[Stored records]
- Opening Delimiter -

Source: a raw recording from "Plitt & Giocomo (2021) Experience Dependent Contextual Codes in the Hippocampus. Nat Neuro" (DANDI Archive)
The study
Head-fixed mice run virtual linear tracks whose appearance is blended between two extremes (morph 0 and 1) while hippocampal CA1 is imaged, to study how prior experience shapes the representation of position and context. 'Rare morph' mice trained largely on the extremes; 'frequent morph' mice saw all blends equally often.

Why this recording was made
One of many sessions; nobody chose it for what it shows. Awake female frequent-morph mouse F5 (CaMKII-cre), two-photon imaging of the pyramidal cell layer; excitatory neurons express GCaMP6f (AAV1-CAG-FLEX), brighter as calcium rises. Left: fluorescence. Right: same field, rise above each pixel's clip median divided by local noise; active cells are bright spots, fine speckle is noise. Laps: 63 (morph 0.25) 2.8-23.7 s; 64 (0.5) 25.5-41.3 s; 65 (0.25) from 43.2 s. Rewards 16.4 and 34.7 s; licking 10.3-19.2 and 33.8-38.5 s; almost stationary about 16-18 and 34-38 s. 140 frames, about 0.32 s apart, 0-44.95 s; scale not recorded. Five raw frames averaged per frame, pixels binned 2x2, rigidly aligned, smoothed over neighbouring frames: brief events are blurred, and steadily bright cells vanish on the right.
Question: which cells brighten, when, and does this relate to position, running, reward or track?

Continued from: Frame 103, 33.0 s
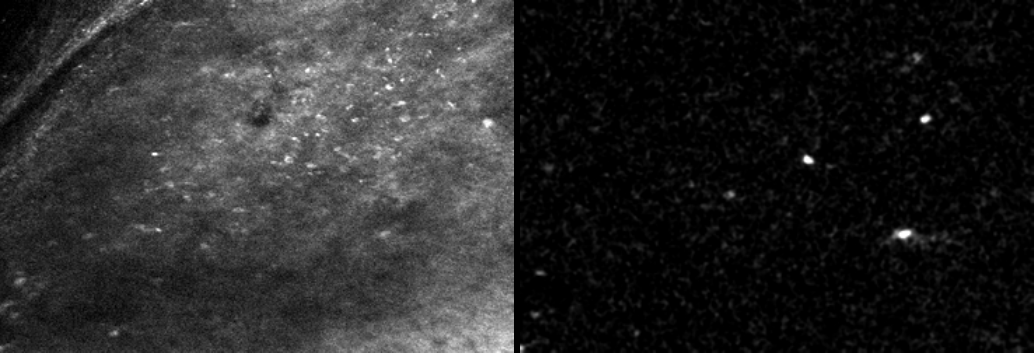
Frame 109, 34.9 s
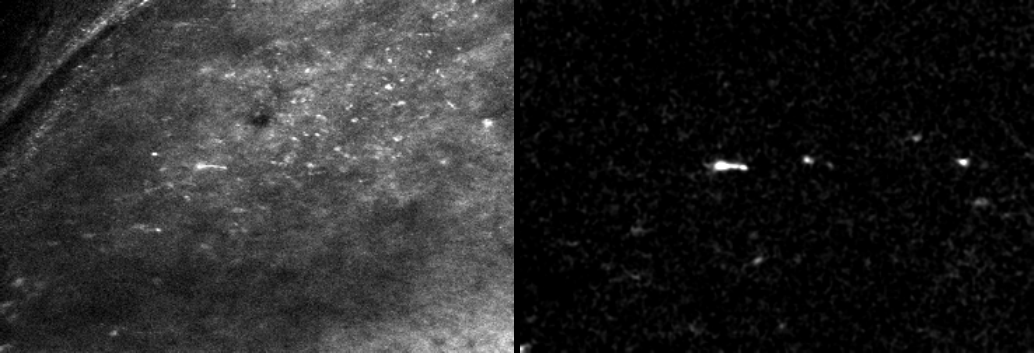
As the mouse starts licking (33.8 s), stops and receives reward (34.7 s), CA1 drops most of its running ensemble and recruits new cells. The branched neuron fades by 33.6-34.0 s, and another strong soma is lost by 34.0 s, probably as short bursts end. The neuron in the cluster dims at 33.6 s, rebrightens at 34.3-34.6 s and falls again; calcium clearance cannot produce that rise, so it probably fired twice, spanning running and stopping. A soma on the far side rises from 34.0 s and stays strong, fitting position, stopping or licking.

Near reward, a neuron with a short process appears faintly at 34.6 s and dominates by 34.9 s, also emerging in raw fluorescence. This looks like a strong burst loading soma and dendrite, but smoothing hides whether it began before delivery. It lies away from the probable vessel, where lap 63's reward-timed group remains silent. So far, reward or stopping has not recalled that group; a ripple or the different morph could explain the change.

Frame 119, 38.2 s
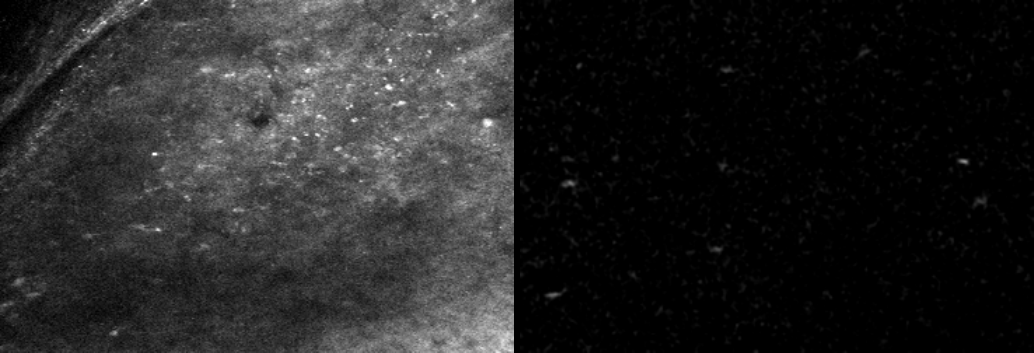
Just after reward in lap 64, with the mouse still stopped and licking, CA1 winds down to a sparse, weak ensemble. The reward-timed neuron stays strong through 35.9 s, then its process fades ahead of the soma, which lingers until 37.5 s and is nearly lost by 38.2 s. At 36.5 s the soma keeps about half its peak rise and the process only about a quarter. This steady decline fits clearance of a large calcium load, perhaps with some further firing.

Three other cells are clear at 35.6 s, dimmer by 35.9 s and absent by 36.5 s. They peak at 35.2-35.6 s with slightly staggered onsets, so they could share a ripple or reward-related input, but the smoothed frames cannot show true synchrony. The far-side soma also disappears by 36.5 s, so stopping or licking alone does not sustain it.

Well away from the probable vessel, a neuron with a small curved neighbour brightens at 35.9-36.5 s, over a second after reward. It is not a member of lap 63's vessel-side group, which stays silent, so that group is not recalled by this reward. Low activity about 3 s after reward does recur across laps, now while licking continues.

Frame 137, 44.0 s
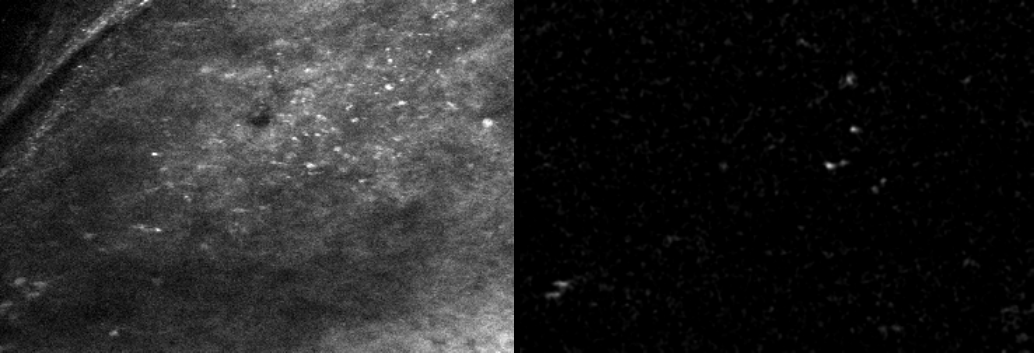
As the mouse leaves the lap 64 reward site and licking ends (38.5 s), CA1 recruits a new ensemble, ending the low-activity phase. By 38.5-39.1 s a far-side neuron is strong alongside another nearby and one below the dense cluster; by 40.1 s all have dimmed sharply or vanished. The two far-side cells are not new: both had brightened at 34.0-35.6 s as the mouse arrived, and both went quiet while it stood still. The mouse barely changed place between these bouts (about 328-336 cm, then about 350 cm), so place fields silenced by immobility would explain the pair of bouts neatly, though slowing and starting could each drive them too.

Near-silence at 41.1 s, just before the lap ends (41.3 s), contrasts with the activity approaching lap 63's end. Yet one neuron, strong at 42.0 s and still bright at 43.0 s, is the cell that was bright at 21.3-23.6 s as lap 63 ended. It starts just after the lap end now and about 2.5 s before it then, so the end of the track or the wait between laps may recruit it in both morphs. An adjacent pair joins by 43.0 s; its stronger member has dimmed more than its partner by 44.0 s, so these are probably two cells. The partner is the soma that was also strong before lap 64.

One edge cell returns by 43.0 s, around lap 65's start: the second edge cell of lap 63's start, silent throughout lap 64. Another edge cell, seen at lap 64's start and again at 38.5 s, joins weakly, while the strongest edge cell of lap 63 stays dark. One matching cell hints at context dependence at most; inter-lap state or chance remains possible.

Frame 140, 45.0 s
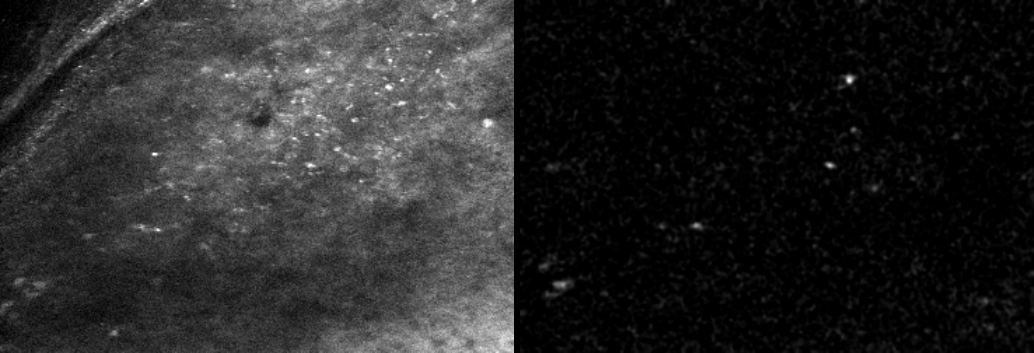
As lap 65 (0.25 morph) gets under way, CA1 recruits a new neuron while the between-lap ensemble thins. A soma at the far side of the dense cluster, weak at 44.0 s, becomes the strongest by 44.3 s with a short process beside it, and holds until 44.6 s before dimming slightly, as a burst would do. Another active cell, the soma also seen before and during lap 64, stays on while its small neighbour vanishes by 44.3 s, and two others fade. Two aligned spots between the cluster and the edge group appear at 44.6 s, and one strengthens by 45.0 s. The stronger one lies where a soma fired just before lap 64 and again near 39.8 s, so it is probably that neuron firing rather than tissue movement, although speckle rises here too.

The edge group stays weakly active. Only one of its bright members also fired at the start of lap 63, and the strongest edge cell of that start is still dark, so the two 0.25 starts share one cell rather than an ensemble. Two 0.25 laps against one 0.5 lap cannot establish context coding. Overall, activity follows a changing sequence that neither reward, licking nor stopping alone explains; position tuning is plausible but unproven.

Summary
CA1 pyramidal neurons combine entorhinal and CA3 input under local inhibition. GCaMP6f reports their spiking, especially bursts, as calcium transients. Only a few neurons stood out at any moment, and the active set kept changing. Edge neurons were active before and around the start of lap 63 (0-9 s). Scattered cells then took over in turn as the mouse ran toward reward (4-15 s), and one of the edge cells returned as it slowed (15-16 s), beside a new one. A compact group beside a probable vessel fired around reward (16.5-18.1 s), and a lull followed near 19.4 s.

New cells marked the end of lap 63 (about 21-25 s), and mostly others filled lap 64. A branched neuron was active near 33 s. A different neuron dominated reward at 34.9 s, and activity was low again by 38.2 s. One edge neuron from lap 63's start returned from about 43 s, around the start of lap 65. Transients often ended within one to two seconds, consistent with short bursts. Others lasted several seconds, probably through continued firing.

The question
Partly. The movie shows which cells brighten and when, but not what drives them. Different cells fire during running, stopping and reward, so no single behavioural state holds one set active.

Of about 78 sites that were strong in lap 63 or lap 64, only five were strong in both. Two of those fired in similar stretches of track: the elongated neuron (about 155-195 and 165 cm) and an edge cell (about 65-120 and 55 cm), both weaker in the 0.5 morph. Across all active sites, activity matched somewhat better between the laps by position (mean correlation 0.15, against 0.01 when cells are shuffled) than by time since lap start (0.09). But steadily bright, inactive spots gave 0.09 by position too, so tissue movement or neuropil explains part of it. Position tuning is favoured weakly. Another mouse repeating the same track twice showed a clear match, so such repeats can be detected this way.

Reward recalled no vessel-side cell. Two far-side cells fired on arrival at the lap 64 reward site, fell silent during the stop and fired again on leaving, as place cells gated by movement might. Context coding cannot be judged: one edge cell was active near both 0.25 starts and silent in the 0.5 lap, but other edge cells broke that pattern. Many aligned laps per morph are needed.

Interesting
1. Some cells came back repeatedly. One neuron was bright at the end of lap 63 (21.3-23.6 s) and again just after lap 64 ended (41.7-43.7 s), with a briefer bout at 10.0-10.3 s. A soma near the dense cluster fired at 3.9, 9.4, 25.2, 30.4-32.3, 39.8-40.1 and 43-45 s. The first may mark the track's end or the wait between laps; the second could have several fields or fire unreliably. I am confident of their identity, because locations match in both views, but not of the cause. Position-binned activity over many laps would test this.

2. Neurons beside the probable vessel rose and fell together around reward (16.5-18.1 s), but no such group appeared at 34.7 s. A sharp-wave ripple could recruit them; in other work different ripples recruit different CA1 assemblies (PMC9640218), so one reward need not repeat another. One cell with its dendrite could look similar. Confidence is low. Simultaneous field recording and faster imaging would help.

3. Processes brightened with somata and faded first (3-5, 24-25, 33 and 35-37 s), even when each is scaled to its own peak: in the first, the far process is near baseline at 4.5 s with the soma at half. This suggests bursts invading dendrites, with thin branches clearing calcium faster, although later spikes that fail to invade the branches would look the same. Confidence is moderate for invasion and for the faster fall, low for its cause. Fast imaging of sparsely labelled cells could separate these.

- Closing Delimiter -

Task details
After locating the line that contains "Why this recording was made", please copy exactly every line from the start of the records through it, and nothing else.

Result
Source: a raw recording from "Plitt & Giocomo (2021) Experience Dependent Contextual Codes in the Hippocampus. Nat Neuro" (DANDI Archive)
The study
Head-fixed mice run virtual linear tracks whose appearance is blended between two extremes (morph 0 and 1) while hippocampal CA1 is imaged, to study how prior experience shapes the representation of position and context. 'Rare morph' mice trained largely on the extremes; 'frequent morph' mice saw all blends equally often.

Why this recording was made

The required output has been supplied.